CHAPTER XXXIII

GRASP YOUR NETTLE

There is a wide difference between grasping your nettle and rushing in where angels fear to tread.

Several days had gone by and still the anxiously-looked-for summons had not arrived from Alfred Whittaker to his wife. To outward seeming Regina was as calm in the face of this new development of events as if no trace of cloud had ever arisen to come between her and her noble Alfred, but in her heart of hearts she watched every post with an anxiety that was absolutely at fever heat. At night, poor soul, she seemed to have given up sleeping, and Regina was a woman who needed, and had always taken, a fixed amount of time in bed—when I say that I mean of actual, sound, solid sleep. She was one of those persons who, docked of sleep, show the signs of wear and tear with fatal rapidity.
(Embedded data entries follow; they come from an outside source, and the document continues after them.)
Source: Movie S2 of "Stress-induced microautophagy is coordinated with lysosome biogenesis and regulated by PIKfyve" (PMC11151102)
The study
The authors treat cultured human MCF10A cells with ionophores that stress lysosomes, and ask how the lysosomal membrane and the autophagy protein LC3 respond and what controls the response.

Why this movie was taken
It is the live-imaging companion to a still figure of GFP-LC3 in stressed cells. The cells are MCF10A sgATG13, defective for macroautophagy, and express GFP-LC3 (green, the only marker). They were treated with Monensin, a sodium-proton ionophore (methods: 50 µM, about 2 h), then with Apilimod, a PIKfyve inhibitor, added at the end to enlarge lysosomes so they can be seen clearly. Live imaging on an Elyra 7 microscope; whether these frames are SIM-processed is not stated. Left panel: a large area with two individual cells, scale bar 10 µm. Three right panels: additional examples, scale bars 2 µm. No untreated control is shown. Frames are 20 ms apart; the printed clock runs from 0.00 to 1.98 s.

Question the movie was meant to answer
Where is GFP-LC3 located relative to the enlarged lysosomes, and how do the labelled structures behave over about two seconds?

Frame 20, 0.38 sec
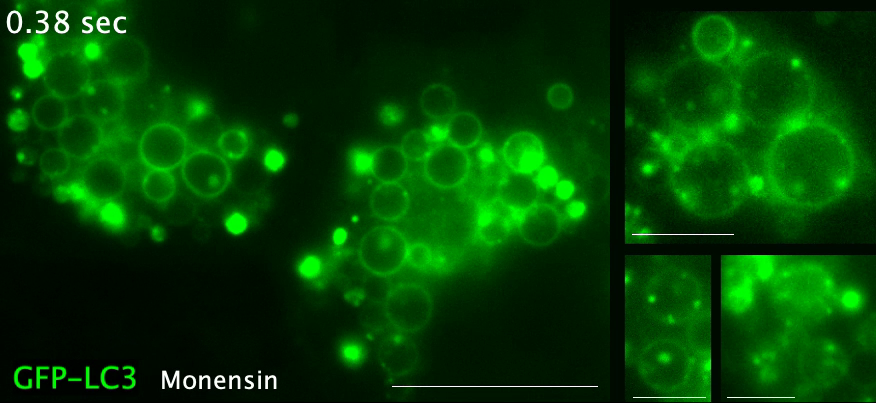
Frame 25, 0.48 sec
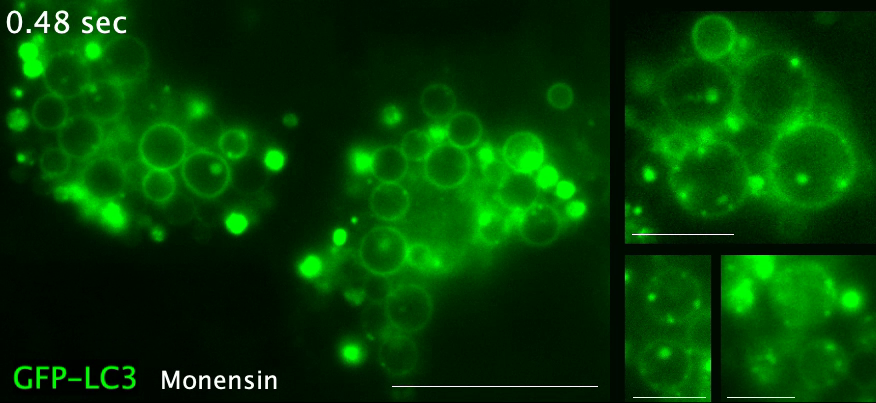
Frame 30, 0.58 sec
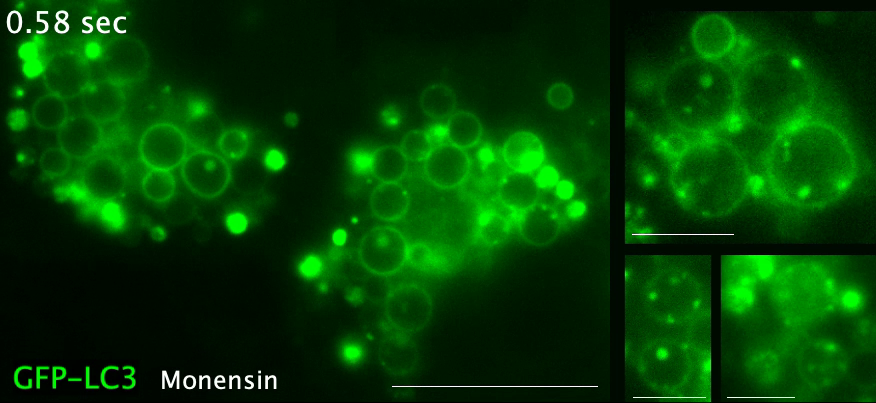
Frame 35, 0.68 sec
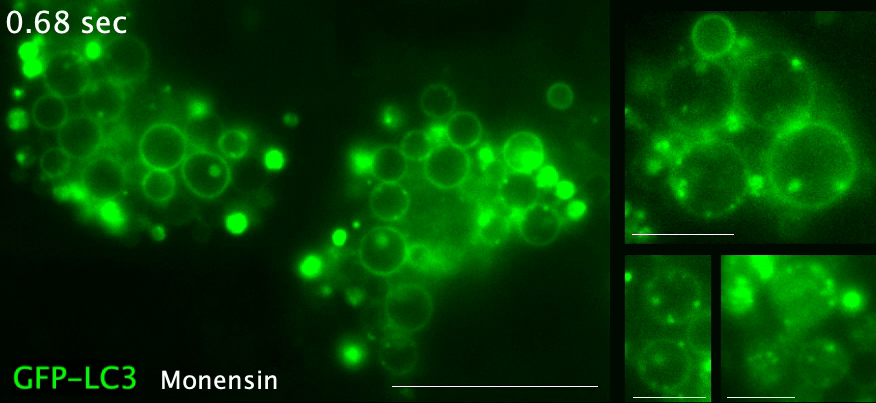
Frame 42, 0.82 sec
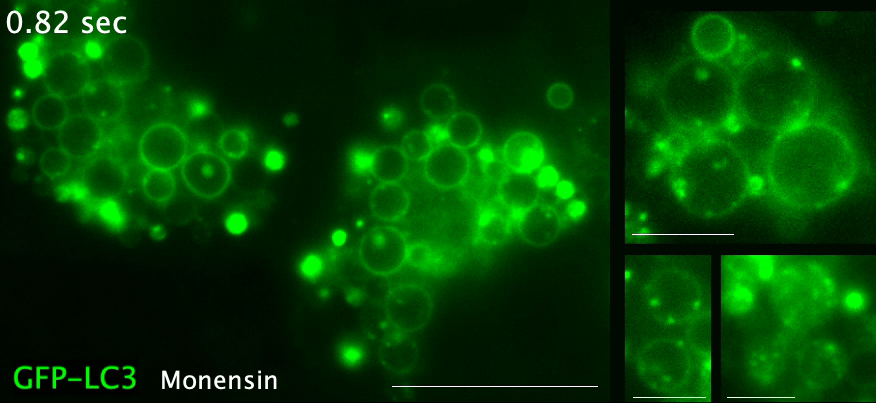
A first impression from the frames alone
The rim-sliding LC3 spot does not stop after 0.64 s; it keeps creeping the same way around the curve to the vacuole-vacuole interface. The notes describe a spot moving about 0.5 µm at nearly 2 µm/s and then slowing. Across the sheets, what looks like the same spot stays traceable to 1.98 s. It follows the upper contour of the vacuole and advances by eye roughly another 0.4 µm over about 1.3 s without clear reversal, ending near the apex opposite the upper vacuole's bottom spot. Fast-then-slow travel that follows membrane curvature is hard to explain by free diffusion. It could be a motor-driven vesicle that becomes held to the membrane, an LC3 patch drawn along the membrane, or a particle drawn into the narrowing cleft between two vacuoles. If the LC3 membrane itself mediates capture, this would show live docking of an LC3-positive carrier onto a stressed vacuole. That last reading is inference.

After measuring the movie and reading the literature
One LC3 spot travels one way around vacuole
In one swollen lysosome, a small LC3-marked spot at the rim sat still, moved half a micrometre in a quarter of a second, then drifted about as far again the same way over 1.3 seconds; what drives it was not tested, and no other compact spot followed did this.

What this case most needs cannot be done with the movie: there is no microtubule marker, no drug that stops transport, no second membrane colour and no depth. So the motion can be described, but its cause cannot be tested. It is also one spot on one vacuole.

In these cells, monensin stress coats lysosomes with LC3. The authors used the movie to show the coated rings and the vesicles that tumble inside. Here the object is a small LC3 spot at the rim of one swollen lysosome.

The movement is real. A rim kymograph gives one unbroken trace over about 80 degrees, and frame views show the same compact spot. It is still until about 0.38 s, moves 527 nm in 0.26 s at 2.07 µm/s with 13 of 13 steps forward, then goes a further 457 nm the same way in 1.34 s. Smoothed over five frames it never steps back more than 2 nm. Panel drift is too small to explain this. But the late part is not a steady creep: it comes in bursts, stops after 1.7 s, and several stretches taken alone look diffusive.

A motor-pulled vesicle on the lysosome surface fits best, at about 45%. The fast run matches dynein-driven phagosomes, and the creep goes further than its own step noise should allow (P about 0.0005). That figure is generous, because the spot was picked for looking directed. Of nine rim features tracked, it is the only compact one-way runner. Two others clearly wander and reverse, but a broad band in another panel also slid one way by 380 nm, and a band on this vacuole slid early on. These slides overlap with the run, while the neighbour's rim sharpened and the spot brightened. Focus settling is therefore not excluded, though it explains the later travel poorly.

Whether the spot is a vesicle or a patch of membrane is open: it lies within tens of nanometres of the rim. It ends facing a visible gap, which speaks against cleft capture. Docking through LC3 is not shown.

Movie S1 shows nearly fixed rim patches, but for only 0.26 s. The source passages, Figure 2 and supplement say nothing about rim movement. The nearest paper opened shows vesicles tethered to CASM lysosomes, without such motion in the passages read. What is left as new is one well-measured example of a common kind of motion in a less usual place. Nocodazole with a second membrane colour would be the next test.

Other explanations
1. LC3 patch in the lysosome membrane, or tubule base, moved by a motor or membrane flow: about 22%. For: on the rim within error; broad bands also slid (lower left of the same vacuole, 213° to 188° by about frame 35, then partly back; top-right panel, 380 nm). Against: 30-57 nm outside the rim during the run, though fit bias could give that.
2. Tethered vesicle sliding passively: about 15%. For: diffusive stretches above; small vesicles mostly diffuse at 0.1-0.3 µm²/s (PMC10587482, abstract only), which covers the run's D estimate. Against: 13 of 13 forward steps; net creep too long for its D.
3. Focus settling, or an oblique filament crossing the focal plane: about 9%. For: the run and both band slides fall in the first 30-45 frames; the neighbour's rim sharpens; fitted rim radius rises 22.8 to 24.6 px from frame 1 to 33; spot amplitude rises 43 to 82 during the run and falls to 50-60 at the end. Against: spot width stays steady, upper-vacuole spots hold place, creep continues after settling; panel sharpness changes little.
4. Capture in a narrowing cleft: about 4%. Against: the run is beside the right-hand neighbour but the spot goes on to face a visible gap.
5. Vacuole drift or rotation: about 2%. The left band moved in the opposite rotational sense, then stayed near 190-197° while the spot went on.
6. Different objects joined: about 3%; unbroken trace, but the bright intraluminal vesicle passes close before frame 20.
LC3-mediated docking: untested. No arrival from cytoplasm or fusion is seen; the spot is at the rim from the start.

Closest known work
Nearest opened: PMC12583604 (passages): BLTP3A tethers clusters of small VAMP7 vesicles to endolysosomes and is re-recruited through ATG8/CASM; clusters are dynamic. Same: vesicles held on CASM lysosomes. Differs: damage rather than monensin; no subsecond one-way movement along a rim in the passages read. Left as new: one tracked example of one-way rim travel by an LC3 spot.
PMC11151102 (source, opened): same movie; rings and ILVs only.
PMC8186482 (passages): small vesicles tethered around multivesicular bodies by EM; no motion.
PMC4752818 (passages): dynein clusters move phagosomes at about 2 µm/s; whole organelle moves.
PMC3908945 (passages): speeds of whole normal and swollen lysosomes.
PMC2796722 (passages): vesicles leaving Dictyostelium phagosomes, consistent with microtubule transport, not individually tracked.
PMC12937800, PMC10587482 (not opened; search openings only): pause-and-run cargo; small vesicles mainly diffuse.
Nine searches found no report of an LC3 spot travelling one way along an enlarged lysosome rim; they cover PubMed Central titles and abstracts only.

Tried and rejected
Tests that could not be run: microtubule label, nocodazole, second colour, z-stack, untreated movie, raw unprocessed data. Frames are scaled 8-bit, compressed; intensities are not amounts.
The first ring survey was offset and missed the vacuoles; the corrected one still missed several small circles, so the 8 comparison features are not a census.
Results against a clean contrast: top-right broad band 380 nm net, backslide 12 nm, exponent 1.55; upper 155° 477 nm net, backslide 57 nm, exponent 1.41 (may jump between neighbours); lower-left band exponent 1.46, backslide 129 nm; main-panel 30° feature 492 nm net, backslide 120 nm, exponent 1.13. Only the two top-panel spots (exponent 0.84) and the static upper 268° are clean controls; main-panel 140° gave 2 nm net with backslide 384 nm, a noisy track.
Early fits (frames 5-20) are noisy because the bright intraluminal vesicle passes close. Some rim-radius fits locked on a neighbour at 30.75 px; medians used. One rim-centre fit failed near frame 81 and was excluded. The negative-D result for the upper bottom spot was dropped. One script failed on indexing. Third-panel drift (2-3 px) does not touch this vacuole.

During the greater part of the week she did not go out of the Park, but left word with the sympathetic Margaret, who was perfectly aware that something out of the common was on foot, that in case of a telegram she was to be fetched from such and such a house. Then Maudie came gliding along in her motor brougham, full of sympathy, and, I must confess, at the same time, full of anxiety as to her mother’s condition.

“How is it you are coming to the Park every day now?” Mrs. Whittaker asked on the sixth morning when Maudie arrived about lunch time.

“I was anxious about you, I thought you were not looking very well,” Maudie remarked.

“I am perfectly well.”

“Are you, dear? I fancied you were not quite yourself.”